もしかしたら、これは精霊だったら常識なのかもしれない。
知らなかったら不信感を与えるようなものなのかもしれない。
わたしの正体を知られることがどれくらい問題あるかはわからないけど、ここであんまり自分の情報を明かすのは得策じゃない気がする。
膝の上に小さな女の子を乗せたまま、精霊の女性がちょっと不思議そうな顔でこちらを見ている。

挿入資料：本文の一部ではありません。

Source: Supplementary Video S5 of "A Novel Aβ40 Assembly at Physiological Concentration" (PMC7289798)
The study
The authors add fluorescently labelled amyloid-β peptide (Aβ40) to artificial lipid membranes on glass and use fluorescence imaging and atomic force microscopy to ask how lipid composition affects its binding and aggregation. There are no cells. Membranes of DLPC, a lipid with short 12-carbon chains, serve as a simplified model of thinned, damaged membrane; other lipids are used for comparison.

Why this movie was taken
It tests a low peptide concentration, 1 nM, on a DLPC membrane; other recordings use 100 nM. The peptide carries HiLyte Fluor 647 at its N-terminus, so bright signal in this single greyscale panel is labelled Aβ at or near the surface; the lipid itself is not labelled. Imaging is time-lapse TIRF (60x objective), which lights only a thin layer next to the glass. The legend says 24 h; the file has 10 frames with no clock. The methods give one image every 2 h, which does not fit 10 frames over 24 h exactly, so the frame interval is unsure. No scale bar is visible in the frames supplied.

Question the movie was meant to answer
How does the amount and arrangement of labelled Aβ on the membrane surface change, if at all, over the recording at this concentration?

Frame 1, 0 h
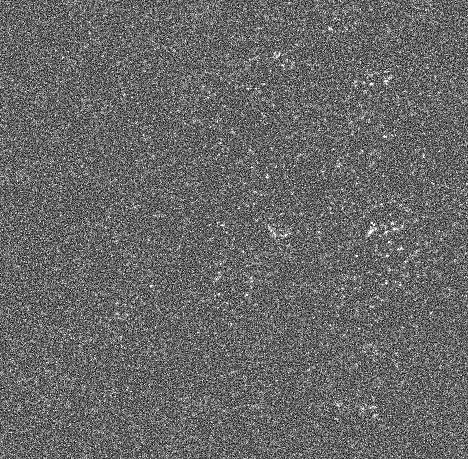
The system is a fluid DLPC bilayer on glass, facing a solution with a trace of Aβ40. DLPC's 12-carbon chains make a thin membrane with a neutral, zwitterionic surface. Aβ40 has a polar N-terminal part, which carries the dye here, and a hydrophobic C-terminal part that can insert among lipid chains. In other work, membranes can concentrate Aβ and seed oligomers or fibrils, while 1 nM is well below the levels at which Aβ40 usually aggregates in solution. The experiment therefore asks whether a thin bilayer can gather so little peptide into lasting deposits, or whether binding stays sparse and reversible.

At this first time point the membrane holds little detectable Aβ. Most of the surface is barely distinguishable from camera noise, so single bound or passing peptides cannot be counted reliably. A few clusters stand out: a short curved string near the middle, a broken, irregular group beside it, and scattered puncta. Labelled peptide is therefore already unevenly distributed, perhaps held at bilayer defects or exposed glass, or delivered as preformed small aggregates. These shapes alone do not establish fibrils. Clusters are commoner on one side, but uneven illumination could contribute, and the unlabelled lipid leaves membrane continuity unknown.

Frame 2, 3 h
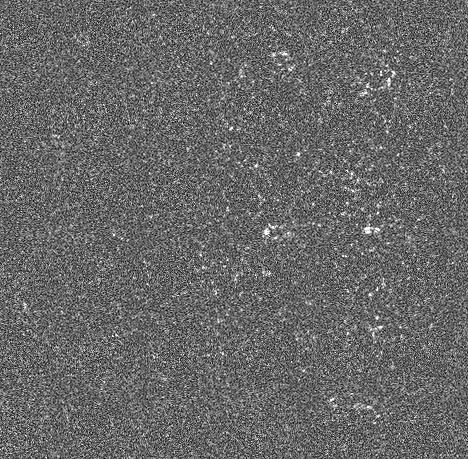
Aβ stays sparse on the DLPC, but the places that held it at 0 h keep it and mostly gain more, so these are lasting sites rather than chance landings. Labelled peptide is again found at the central site, its irregular neighbour and three or so other groups. The upper-right group now shows as partial arcs, and the group to its left as a short curve with specks around it. The curved string at the centre is now mainly a compact bright spot with fainter specks beside it, and the neighbouring group has condensed into a short, bright patch. A rigid, firmly anchored fibril would be unlikely to change shape like this. Probably these are loose assemblies that shift or exchange peptide at sticky spots such as bilayer defects.

Isolated puncta have become clearly more numerous between the sites, hinting at capture from solution, although the noisier first image may exaggerate the rise. The membrane between them remains close to noise, and one interval cannot separate slow accumulation from binding and release.

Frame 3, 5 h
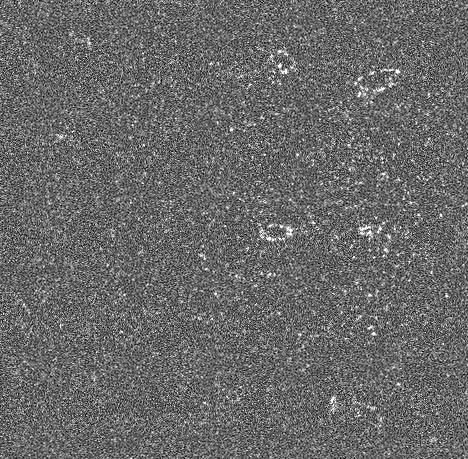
Aβ now marks closed outlines at three of its lasting sites instead of packing into them: the central group has become a beaded oval around a dim interior, the group toward the upper right forms a larger, elongated loop, and a smaller ring has appeared to the left of that loop. The partial arcs seen at 3 h lie roughly along these outlines, so peptide may be filling in rims that were already there, or the rims may be forming and widening now. Probably the rims are edges of bilayer holes or patches, where disordered, strongly curved lipid exposes hydrophobic chains to the peptide's C-terminal part; a flexible chain of aggregates closing into a loop is also possible. Defocus can make rings, but these differ in size and shape.

The bright patch beside the central site has meanwhile loosened into fragments spread over a slightly longer stretch, so the condensation noted at 3 h was not a lasting trend. About three in ten isolated puncta reappear in place from 3 h while others are lost or new, so much of this binding is probably brief, and the number of puncta rises only slightly. The intervening membrane stays near noise.

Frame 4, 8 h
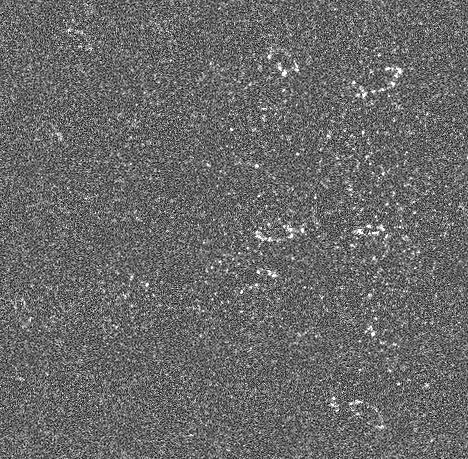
Aβ outlines are widening as well as rearranging. The central oval has lost much of its upper side, becoming an open arc with a short spur, and its two ends now lie about 15 to 20% farther apart than at 5 h. The neighbouring fragments have also spread along a longer line. The upper-right loop has a gap along its upper edge while its lower and right sides remain. A fixed rim occupied patchily would explain the gaps but not ends that move apart. Probably a bilayer edge is advancing with peptide on it, or a closed chain of aggregates is lengthening; uneven binding along either would leave gaps. Signal near the noise could exaggerate the gaps.

Elsewhere, faint specks below the central site have become a short bright chain, and the partial arc at the lower right is now longer and more continuous, so local gathering continues. Isolated puncta are more numerous, and about a third stay in place from 5 h, so binding is not all short-lived. No general coating of the membrane is evident.

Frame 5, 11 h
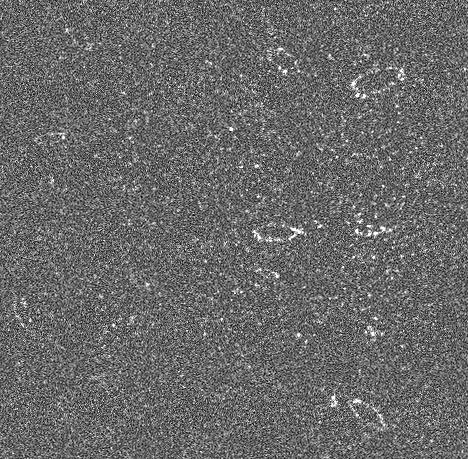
Aβ again outlines closed rims at several of its sites while the central one keeps growing. The central arc is once more an almost complete oval, about 15 to 20% longer than at 8 h, with its spur drawn into a pointed junction. Its neighbour has lengthened too as a row of separated beads. The upper-right loop regains peptide along its left end and faintly along its upper edge, while its lower edge thins, with little change in length. The lower-right arc has become a narrow, nearly complete loop. Two things therefore seem to be happening together: peptide comes and goes along each rim, and some rims expand. A spreading bilayer edge that keeps gathering peptide fits both, but so would anchored closed chains that lengthen and exchange material.

Gathering is not uniform. The short chain below the central site has faded, while a left-hand site now carries a short line. Two bright isolated puncta persist, yet the membrane between sites shows no clear build-up.

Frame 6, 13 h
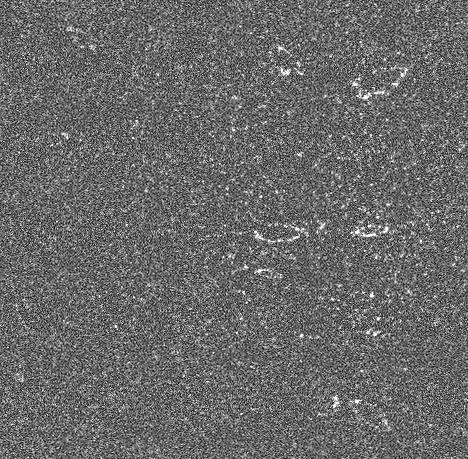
Aβ keeps redistributing among the same sites without a clear net gain, while the loops go on enlarging slightly. The central oval, the upper-right loop and the lower-right loop are each roughly 5% or more longer than at 11 h. At the oval, peptide still lines the lower rim almost continuously, while the pointed junction at its right end has weakened and a small group just beyond that end stands out. The neighbouring irregular group now traces a narrow, nearly closed loop, and the chain below the central site is back as a short arc. The lower-right loop, by contrast, has broken into faint fragments, although the bright cluster beside it remains. That contrast makes a simple focus or illumination change an unlikely explanation there.

Probably peptide binds, leaves or shifts along slowly spreading edges or lengthening chains, so each site empties and refills in part; bleaching could add to losses but not produce the regains. Of the two bright isolated puncta noted at 11 h, one is no longer distinct while the other remains, somewhat dimmer, so binding lifetimes vary. The intervening membrane remains uncoated.

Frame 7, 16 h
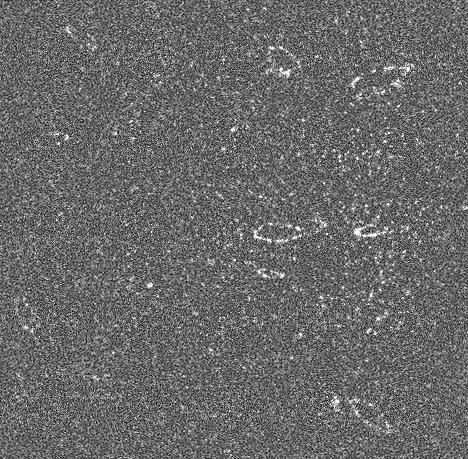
Aβ refills rims that had partly emptied while thinning on others, so the peptide is still being redistributed among lasting sites. The lower-right loop, broken at 13 h, is again traced along nearly the same outline, and the central oval has regained peptide on its upper side; both are at most slightly longer. The upper-right loop has instead lost much of its continuous lower edge while its upper edge and left end strengthen. Recovery close to old outlines over one interval supports rims that outlast their peptide, even though they enlarge over longer times.

The ring left of the upper-right loop, present since 5 h, regains peptide along its top and right side, with its bright lower cluster still in place. Beyond the oval's right end, beads now form a faint line leading away from it. A bright punctum left of centre is distinct again where one stood at 8 and 11 h, so some spots probably bind peptide repeatedly. Puncta are also more numerous than at 13 h, but about as many as at 8 h, so this shows no sustained accumulation, and no general coating is evident.

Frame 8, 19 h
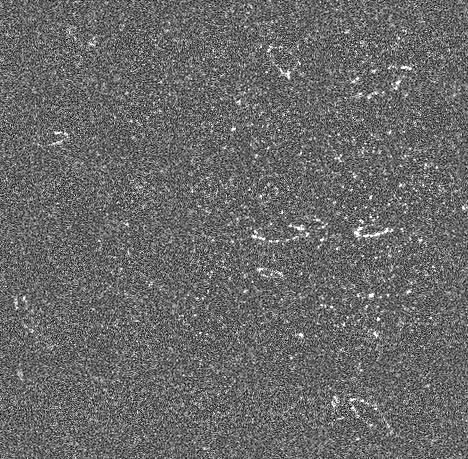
Aβ is still being redistributed among its lasting sites, and one of them changes shape. At the ring left of the upper-right loop, the bright lower cluster now forms a pointed junction with two arms rising from it, where a flatter group lay at 16 h. Patchy refilling of an unchanged edge does not easily explain that; a bilayer edge that itself moves, or flexible chains of aggregates shifting between anchored points, probably contributes.

The upper-right loop is broken into short stretches, although they still mark out a slightly larger loop than at 16 h. The central oval keeps its length but has again lost most of its upper side, while peptide persists along its lower rim and gathers at its right end into a brighter, hooked group. Its right-hand neighbour likewise keeps its left end and lower edge. The far-left short line has become a small hairpin, so local gathering continues there.

The bright punctum left of centre has almost gone, while some long-lived puncta on the right brighten, including one above the lower-right loop. The membrane remains largely uncoated.

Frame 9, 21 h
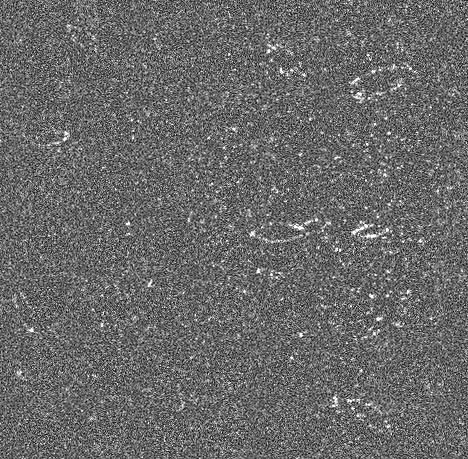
Aβ keeps shifting among its established sites, with losses at some and regains at others, and the two largest outlines widen a little more. Labelled peptide again traces most of the upper-right loop as a beaded outline and gathers into a compact cluster at its lower left end, where little stood out at 19 h. This loop and the central oval are each some 5 to 10% longer than at 19 h. The oval keeps its thin lower rim and both ends, and from the hook at its right end a clear line of peptide now arches away beyond it, along the faint beads seen there at 16 h. Its right-hand neighbour regains an upper edge while its lower edge shortens.

The pointed junction with two arms at the ring left of the upper-right loop has gone, leaving separate short groups, so that arrangement was temporary. Flexible chains that shift or break up, or a mobile bilayer edge losing and regaining peptide, could explain this.

The far-left hairpin has lost most of its upper arm, and the chain below the central site is reduced to a few spots. Several isolated puncta persist and one strengthens left of centre, but the membrane between sites remains uncoated.

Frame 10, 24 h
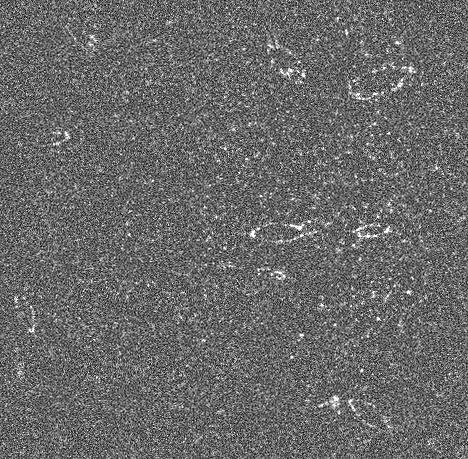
Aβ once more traces nearly complete outlines at several lasting sites at once. It has regained the upper side of the central oval, closed the neighbouring group into a small loop and spread along the upper-right loop's lower edge, where it was clustered at 21 h. The lower-right loop regains its lower-left edge, and the cluster beside it is at its brightest. The far-left hairpin has its upper arm again but a shorter lower tail. Shared sharpening could reflect slightly better focus, but the punctum left of centre has faded, so local exchange probably contributes too. The ring left of the upper-right loop is partly outlined again. Rims that outlast their peptide, with changing occupancy, fit best, though their nature remains unproven.

Over the recording, Aβ at 1 nM has gone from a few clusters to several recurring outlines that grew: between 5 and 24 h the clear loops lengthened about 1.3 to 1.8 times, mostly before about 16 h, without the sites moving apart. Isolated puncta rose until about 8 h and then changed little. The DLPC between sites never became coated.

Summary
The system is labelled Aβ40 at 1 nM meeting a thin, neutral DLPC bilayer, where the peptide collects at a few places and leaves most of the membrane near noise. At 0 h it marks only clusters and puncta. By 5 h it outlines a central oval, an upper-right loop and a smaller ring between them and the top, and by 11 to 13 h it also traces a loop at the lower right and a narrow one beside the oval.

Two processes then run together. The outlines enlarge: from 5 to 24 h the clear loops lengthen about 1.3 to 1.8 times, quickly at first and slowly after about 16 h, and the oval's enclosed area roughly doubles. Meanwhile bright stretches come and go along them: at 19 h the oval lacks most of its upper side and the upper-right loop is broken, but by 24 h both are nearly complete. Probably Aβ binds reversibly along bilayer edges that slowly move outward, or in closed chains of small aggregates that lengthen.

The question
Yes, the arrangement changes clearly, and loops of Aβ form within the day even at 1 nM. Sparse clusters at 0 h become outlines by 5 h that persist and grow. The amount of labelled Aβ also rises locally, mostly over the first 8 h: isolated puncta become several times more numerous, although the noisier first image may exaggerate this, and then level off. Only about a third of isolated puncta reappear in place from one image to the next, far more than chance, so some spots hold peptide for hours while much binding is brief or too dim to follow. In other work, Aβ42 aggregates formed at 10 nM on other bilayers also left the surface again [PMC7036922]. No general coating forms. Total bound peptide cannot be given in absolute terms, with uneven illumination, possible bleaching and focus changes. The frames do not identify fibrils, and the uncertain interval prevents reliable rates.

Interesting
1. At least five outlines enlarge over the same period, whatever their shape, while their centres stay put, so a focus or magnification change is not the cause. Bilayer holes or patches could be spreading, with or without help from Aβ, or closed aggregate chains could be growing. The paper's other DLPC recording likewise shows loops that enlarge, brighter and more continuous than here, and later break up; near its end signal spreads over the surface but leaves dark areas where loops had been. That suggests a loop encloses a different kind of surface, and favours an edge. I am confident of the enlargement but not its cause. Labelling the lipid and repeating without peptide, or with unlabelled peptide, with AFM of the same sites, would test this.

2. Loop interiors hold no more peptide than the surroundings. Aβ may favour an edge or line over both flat surfaces; another membrane-active peptide, Pep-1, attacks bilayer patches preferentially at their boundaries [PMC12735085]. The pattern is clear; edge preference is a guess. Deliberately patterned bilayer edges would test it.

3. The central oval's right end develops a junction by 11 h, with a faint line of beads beyond it at 16 h that becomes a clear arching line at 21 h. A second rim could be forming or joining it. Confidence is moderate; faster, dual-colour imaging of lipid and peptide could distinguish these.

ちょっと堅そうな雰囲気はあるけど、子供に優しいし、悪い人ではないとは思う。
猫の王様とも親しいみたいだし。
でも、まだちょっと手持ちの情報が少なすぎた。
「寝てしまいましたね」
不意にそう言われて自分の腕の中を見ると、わたしに抱えられたまま女の子は小さな寝息を立てていた。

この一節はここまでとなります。